◆ MATERIALS PROVIDED
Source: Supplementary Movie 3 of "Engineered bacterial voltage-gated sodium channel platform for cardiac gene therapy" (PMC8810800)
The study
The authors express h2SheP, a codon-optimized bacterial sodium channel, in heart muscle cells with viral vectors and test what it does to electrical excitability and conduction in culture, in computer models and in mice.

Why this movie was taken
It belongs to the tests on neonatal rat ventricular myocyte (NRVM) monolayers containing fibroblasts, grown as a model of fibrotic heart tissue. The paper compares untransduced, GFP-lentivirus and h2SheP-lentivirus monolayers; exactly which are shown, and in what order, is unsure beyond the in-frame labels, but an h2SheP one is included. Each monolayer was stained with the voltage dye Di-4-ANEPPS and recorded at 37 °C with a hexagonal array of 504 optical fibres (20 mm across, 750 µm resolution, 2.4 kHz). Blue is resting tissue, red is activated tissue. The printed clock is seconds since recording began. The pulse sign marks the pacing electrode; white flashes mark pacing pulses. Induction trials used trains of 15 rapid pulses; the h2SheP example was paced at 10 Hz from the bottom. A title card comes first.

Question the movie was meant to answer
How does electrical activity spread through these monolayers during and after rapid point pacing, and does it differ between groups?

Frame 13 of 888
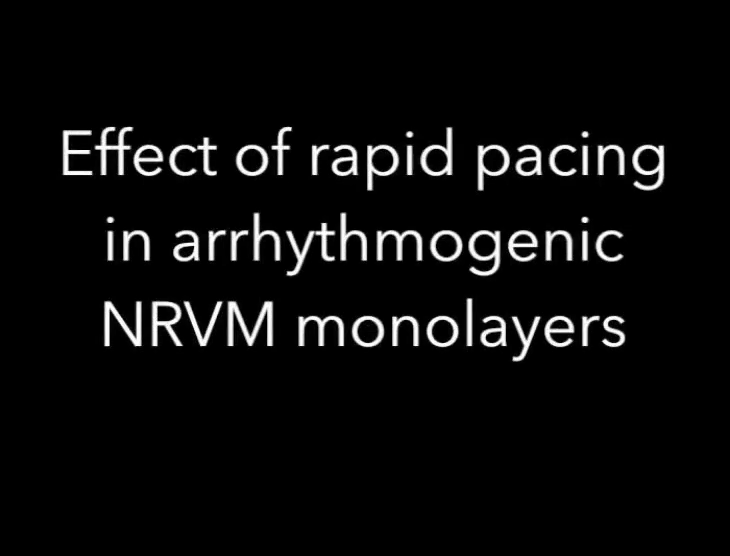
The system is a sheet of neonatal rat ventricular myocytes with fibroblasts among them, a culture model of fibrotic heart muscle. In such sheets a stimulated myocyte opens its sodium channels and depolarizes. Current then passes through gap junctions to bring its neighbours to threshold, so excitation travels as a wave, followed by a refractory tail while sodium channels recover from inactivation. Fibroblasts are known to act as obstacles or, when coupled, as electrical loads that can partly depolarize myocytes, leaving fewer native sodium channels available and the wave with less current to spare.

Rapid pacing tests that reserve. If a pulse meets tissue that has recovered unevenly, the front can block in one place, pass in another, and curl back as self-sustaining reentry. h2SheP, a bacterial sodium channel that in other work stays available at more depolarized potentials than native cardiac channels, should add inward current and make such block less likely; whether it does here is the question.

No tissue is visible yet: the frame is a title card calling the monolayers "arrhythmogenic", which states the authors' expectation. The Di-4-ANEPPS recordings must show whether waves follow each pulse, break, or persist after pacing stops.

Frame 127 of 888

◆ WHAT THE TASK ASKS
Restate, word for word, the entries above, dropping any picture.

◆ TASK SOLUTION
Source: Supplementary Movie 3 of "Engineered bacterial voltage-gated sodium channel platform for cardiac gene therapy" (PMC8810800)
The study
The authors express h2SheP, a codon-optimized bacterial sodium channel, in heart muscle cells with viral vectors and test what it does to electrical excitability and conduction in culture, in computer models and in mice.

Why this movie was taken
It belongs to the tests on neonatal rat ventricular myocyte (NRVM) monolayers containing fibroblasts, grown as a model of fibrotic heart tissue. The paper compares untransduced, GFP-lentivirus and h2SheP-lentivirus monolayers; exactly which are shown, and in what order, is unsure beyond the in-frame labels, but an h2SheP one is included. Each monolayer was stained with the voltage dye Di-4-ANEPPS and recorded at 37 °C with a hexagonal array of 504 optical fibres (20 mm across, 750 µm resolution, 2.4 kHz). Blue is resting tissue, red is activated tissue. The printed clock is seconds since recording began. The pulse sign marks the pacing electrode; white flashes mark pacing pulses. Induction trials used trains of 15 rapid pulses; the h2SheP example was paced at 10 Hz from the bottom. A title card comes first.

Question the movie was meant to answer
How does electrical activity spread through these monolayers during and after rapid point pacing, and does it differ between groups?

Frame 13 of 888
The system is a sheet of neonatal rat ventricular myocytes with fibroblasts among them, a culture model of fibrotic heart muscle. In such sheets a stimulated myocyte opens its sodium channels and depolarizes. Current then passes through gap junctions to bring its neighbours to threshold, so excitation travels as a wave, followed by a refractory tail while sodium channels recover from inactivation. Fibroblasts are known to act as obstacles or, when coupled, as electrical loads that can partly depolarize myocytes, leaving fewer native sodium channels available and the wave with less current to spare.

Rapid pacing tests that reserve. If a pulse meets tissue that has recovered unevenly, the front can block in one place, pass in another, and curl back as self-sustaining reentry. h2SheP, a bacterial sodium channel that in other work stays available at more depolarized potentials than native cardiac channels, should add inward current and make such block less likely; whether it does here is the question.

No tissue is visible yet: the frame is a title card calling the monolayers "arrhythmogenic", which states the authors' expectation. The Di-4-ANEPPS recordings must show whether waves follow each pulse, break, or persist after pacing stops.

Frame 127 of 888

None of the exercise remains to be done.